Task prompt:
Take every record and write it out again exactly, with no images included.

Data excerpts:
☆ ☆ ☆ ☆ ☆

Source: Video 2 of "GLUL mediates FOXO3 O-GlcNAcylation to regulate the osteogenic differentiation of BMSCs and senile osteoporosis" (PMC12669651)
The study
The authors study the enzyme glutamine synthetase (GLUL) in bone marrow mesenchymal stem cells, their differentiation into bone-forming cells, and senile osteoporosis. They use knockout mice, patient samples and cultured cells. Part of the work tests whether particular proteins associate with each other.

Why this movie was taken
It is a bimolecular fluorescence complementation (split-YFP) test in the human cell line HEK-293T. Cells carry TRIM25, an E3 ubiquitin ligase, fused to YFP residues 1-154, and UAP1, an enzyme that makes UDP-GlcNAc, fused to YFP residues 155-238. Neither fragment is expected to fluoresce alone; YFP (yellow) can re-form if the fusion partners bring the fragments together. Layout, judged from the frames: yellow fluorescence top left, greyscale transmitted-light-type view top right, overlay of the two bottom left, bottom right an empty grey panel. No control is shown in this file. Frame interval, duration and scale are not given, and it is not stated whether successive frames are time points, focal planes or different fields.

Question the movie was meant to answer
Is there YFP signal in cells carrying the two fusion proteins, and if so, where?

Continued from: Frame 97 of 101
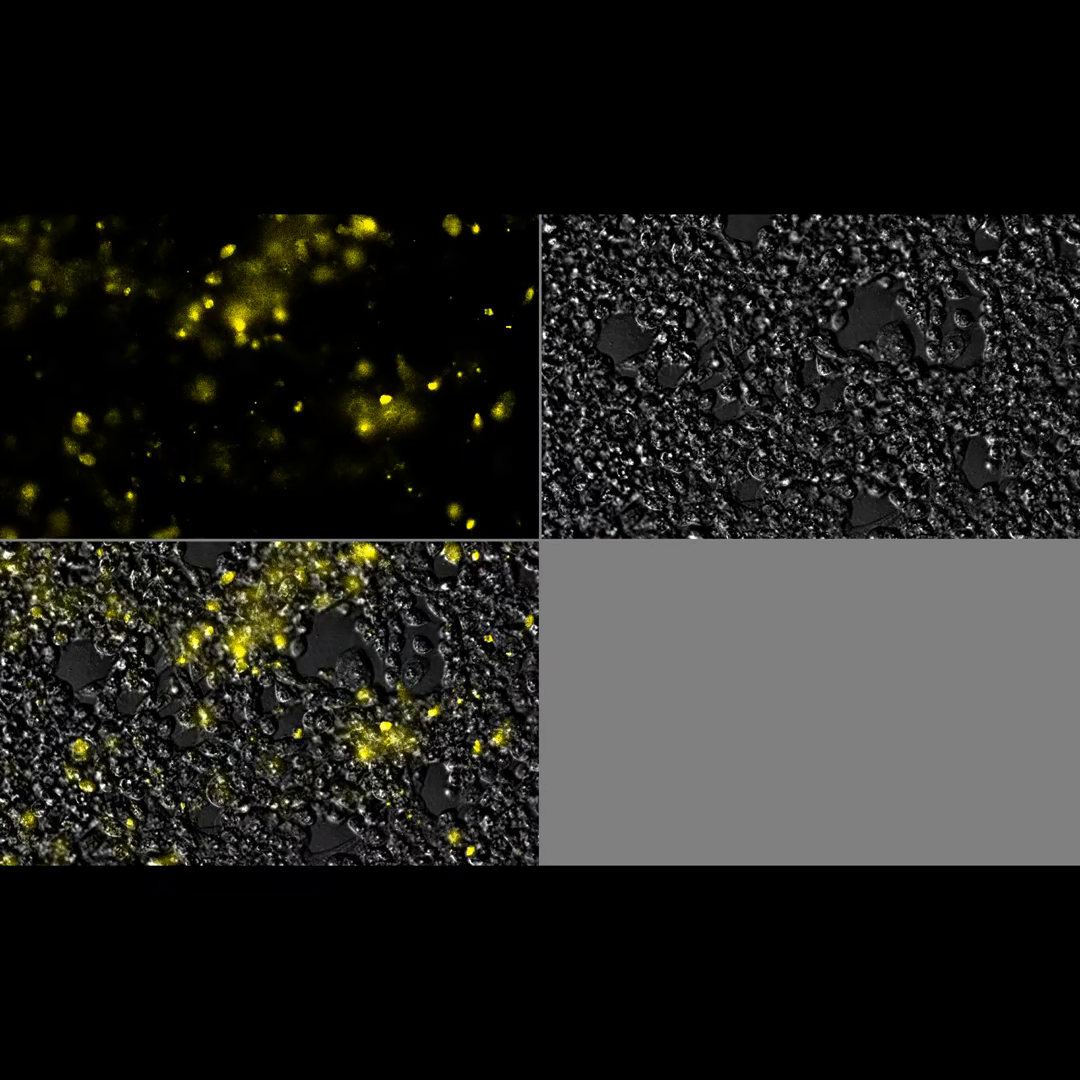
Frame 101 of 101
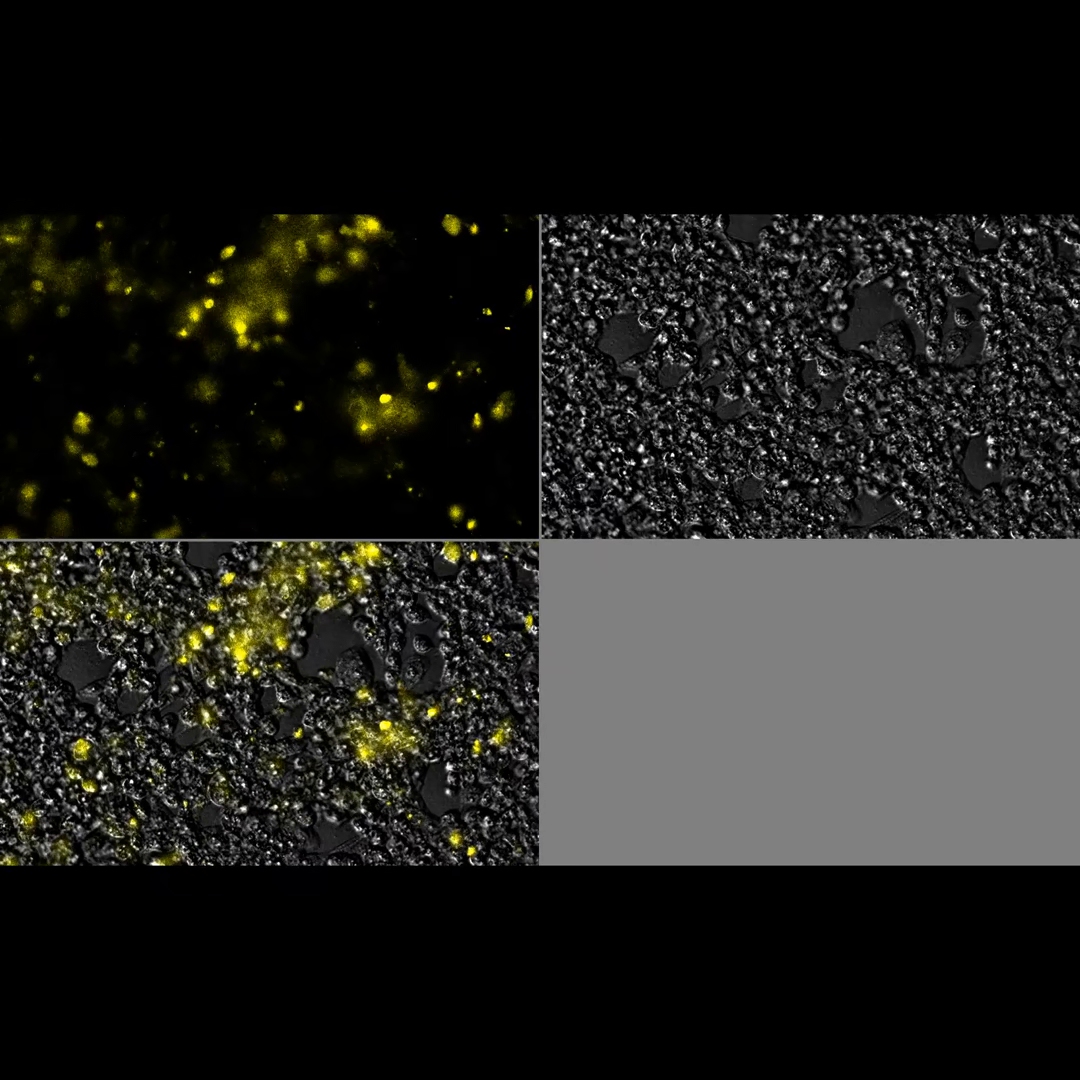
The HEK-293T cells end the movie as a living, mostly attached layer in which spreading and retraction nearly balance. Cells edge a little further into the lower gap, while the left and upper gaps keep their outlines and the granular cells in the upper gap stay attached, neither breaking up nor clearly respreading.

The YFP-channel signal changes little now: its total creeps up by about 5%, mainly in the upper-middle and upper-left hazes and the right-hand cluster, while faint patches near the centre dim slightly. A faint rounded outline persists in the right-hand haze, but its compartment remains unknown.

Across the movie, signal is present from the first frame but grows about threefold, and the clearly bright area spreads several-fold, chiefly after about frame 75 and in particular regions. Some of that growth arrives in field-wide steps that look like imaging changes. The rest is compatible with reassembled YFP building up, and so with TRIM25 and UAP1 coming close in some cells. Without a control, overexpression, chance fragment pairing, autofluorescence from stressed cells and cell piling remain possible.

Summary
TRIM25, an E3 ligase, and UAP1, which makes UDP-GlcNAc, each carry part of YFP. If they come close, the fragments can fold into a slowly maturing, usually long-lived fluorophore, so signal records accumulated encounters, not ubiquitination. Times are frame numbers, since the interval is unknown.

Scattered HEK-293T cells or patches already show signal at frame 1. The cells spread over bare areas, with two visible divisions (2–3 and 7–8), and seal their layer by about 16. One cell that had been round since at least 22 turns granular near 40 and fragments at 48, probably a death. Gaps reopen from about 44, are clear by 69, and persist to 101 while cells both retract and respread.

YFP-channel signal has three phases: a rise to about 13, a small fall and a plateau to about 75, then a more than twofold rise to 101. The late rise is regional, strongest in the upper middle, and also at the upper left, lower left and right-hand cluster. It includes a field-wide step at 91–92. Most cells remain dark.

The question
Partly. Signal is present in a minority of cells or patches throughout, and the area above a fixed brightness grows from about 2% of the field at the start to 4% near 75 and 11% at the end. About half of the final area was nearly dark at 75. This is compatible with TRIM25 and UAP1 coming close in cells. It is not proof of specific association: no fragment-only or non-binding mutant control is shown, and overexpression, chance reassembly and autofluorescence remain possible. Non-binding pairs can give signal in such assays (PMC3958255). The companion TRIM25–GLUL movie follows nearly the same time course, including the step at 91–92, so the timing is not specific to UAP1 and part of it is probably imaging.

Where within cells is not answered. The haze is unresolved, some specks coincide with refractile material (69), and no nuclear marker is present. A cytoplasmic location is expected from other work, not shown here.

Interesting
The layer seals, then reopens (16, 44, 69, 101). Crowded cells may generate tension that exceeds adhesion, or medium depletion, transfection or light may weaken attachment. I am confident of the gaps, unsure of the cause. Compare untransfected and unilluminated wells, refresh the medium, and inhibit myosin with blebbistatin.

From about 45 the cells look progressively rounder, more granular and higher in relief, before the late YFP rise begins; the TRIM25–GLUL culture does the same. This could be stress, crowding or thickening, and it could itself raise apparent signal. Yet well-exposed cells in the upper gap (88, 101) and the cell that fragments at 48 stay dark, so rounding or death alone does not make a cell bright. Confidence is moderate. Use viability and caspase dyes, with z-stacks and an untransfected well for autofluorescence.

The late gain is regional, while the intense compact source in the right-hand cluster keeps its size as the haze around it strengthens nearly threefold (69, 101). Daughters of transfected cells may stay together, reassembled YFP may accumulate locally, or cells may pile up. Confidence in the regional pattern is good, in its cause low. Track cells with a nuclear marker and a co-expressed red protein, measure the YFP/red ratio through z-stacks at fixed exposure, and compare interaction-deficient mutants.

☆ ☆ ☆ ☆ ☆

Exercise output:
Source: Video 2 of "GLUL mediates FOXO3 O-GlcNAcylation to regulate the osteogenic differentiation of BMSCs and senile osteoporosis" (PMC12669651)
The study
The authors study the enzyme glutamine synthetase (GLUL) in bone marrow mesenchymal stem cells, their differentiation into bone-forming cells, and senile osteoporosis. They use knockout mice, patient samples and cultured cells. Part of the work tests whether particular proteins associate with each other.

Why this movie was taken
It is a bimolecular fluorescence complementation (split-YFP) test in the human cell line HEK-293T. Cells carry TRIM25, an E3 ubiquitin ligase, fused to YFP residues 1-154, and UAP1, an enzyme that makes UDP-GlcNAc, fused to YFP residues 155-238. Neither fragment is expected to fluoresce alone; YFP (yellow) can re-form if the fusion partners bring the fragments together. Layout, judged from the frames: yellow fluorescence top left, greyscale transmitted-light-type view top right, overlay of the two bottom left, bottom right an empty grey panel. No control is shown in this file. Frame interval, duration and scale are not given, and it is not stated whether successive frames are time points, focal planes or different fields.

Question the movie was meant to answer
Is there YFP signal in cells carrying the two fusion proteins, and if so, where?

Continued from: Frame 97 of 101
Frame 101 of 101
The HEK-293T cells end the movie as a living, mostly attached layer in which spreading and retraction nearly balance. Cells edge a little further into the lower gap, while the left and upper gaps keep their outlines and the granular cells in the upper gap stay attached, neither breaking up nor clearly respreading.

The YFP-channel signal changes little now: its total creeps up by about 5%, mainly in the upper-middle and upper-left hazes and the right-hand cluster, while faint patches near the centre dim slightly. A faint rounded outline persists in the right-hand haze, but its compartment remains unknown.

Across the movie, signal is present from the first frame but grows about threefold, and the clearly bright area spreads several-fold, chiefly after about frame 75 and in particular regions. Some of that growth arrives in field-wide steps that look like imaging changes. The rest is compatible with reassembled YFP building up, and so with TRIM25 and UAP1 coming close in some cells. Without a control, overexpression, chance fragment pairing, autofluorescence from stressed cells and cell piling remain possible.

Summary
TRIM25, an E3 ligase, and UAP1, which makes UDP-GlcNAc, each carry part of YFP. If they come close, the fragments can fold into a slowly maturing, usually long-lived fluorophore, so signal records accumulated encounters, not ubiquitination. Times are frame numbers, since the interval is unknown.

Scattered HEK-293T cells or patches already show signal at frame 1. The cells spread over bare areas, with two visible divisions (2–3 and 7–8), and seal their layer by about 16. One cell that had been round since at least 22 turns granular near 40 and fragments at 48, probably a death. Gaps reopen from about 44, are clear by 69, and persist to 101 while cells both retract and respread.

YFP-channel signal has three phases: a rise to about 13, a small fall and a plateau to about 75, then a more than twofold rise to 101. The late rise is regional, strongest in the upper middle, and also at the upper left, lower left and right-hand cluster. It includes a field-wide step at 91–92. Most cells remain dark.

The question
Partly. Signal is present in a minority of cells or patches throughout, and the area above a fixed brightness grows from about 2% of the field at the start to 4% near 75 and 11% at the end. About half of the final area was nearly dark at 75. This is compatible with TRIM25 and UAP1 coming close in cells. It is not proof of specific association: no fragment-only or non-binding mutant control is shown, and overexpression, chance reassembly and autofluorescence remain possible. Non-binding pairs can give signal in such assays (PMC3958255). The companion TRIM25–GLUL movie follows nearly the same time course, including the step at 91–92, so the timing is not specific to UAP1 and part of it is probably imaging.

Where within cells is not answered. The haze is unresolved, some specks coincide with refractile material (69), and no nuclear marker is present. A cytoplasmic location is expected from other work, not shown here.

Interesting
The layer seals, then reopens (16, 44, 69, 101). Crowded cells may generate tension that exceeds adhesion, or medium depletion, transfection or light may weaken attachment. I am confident of the gaps, unsure of the cause. Compare untransfected and unilluminated wells, refresh the medium, and inhibit myosin with blebbistatin.

From about 45 the cells look progressively rounder, more granular and higher in relief, before the late YFP rise begins; the TRIM25–GLUL culture does the same. This could be stress, crowding or thickening, and it could itself raise apparent signal. Yet well-exposed cells in the upper gap (88, 101) and the cell that fragments at 48 stay dark, so rounding or death alone does not make a cell bright. Confidence is moderate. Use viability and caspase dyes, with z-stacks and an untransfected well for autofluorescence.

The late gain is regional, while the intense compact source in the right-hand cluster keeps its size as the haze around it strengthens nearly threefold (69, 101). Daughters of transfected cells may stay together, reassembled YFP may accumulate locally, or cells may pile up. Confidence in the regional pattern is good, in its cause low. Track cells with a nuclear marker and a co-expressed red protein, measure the YFP/red ratio through z-stacks at fixed exposure, and compare interaction-deficient mutants.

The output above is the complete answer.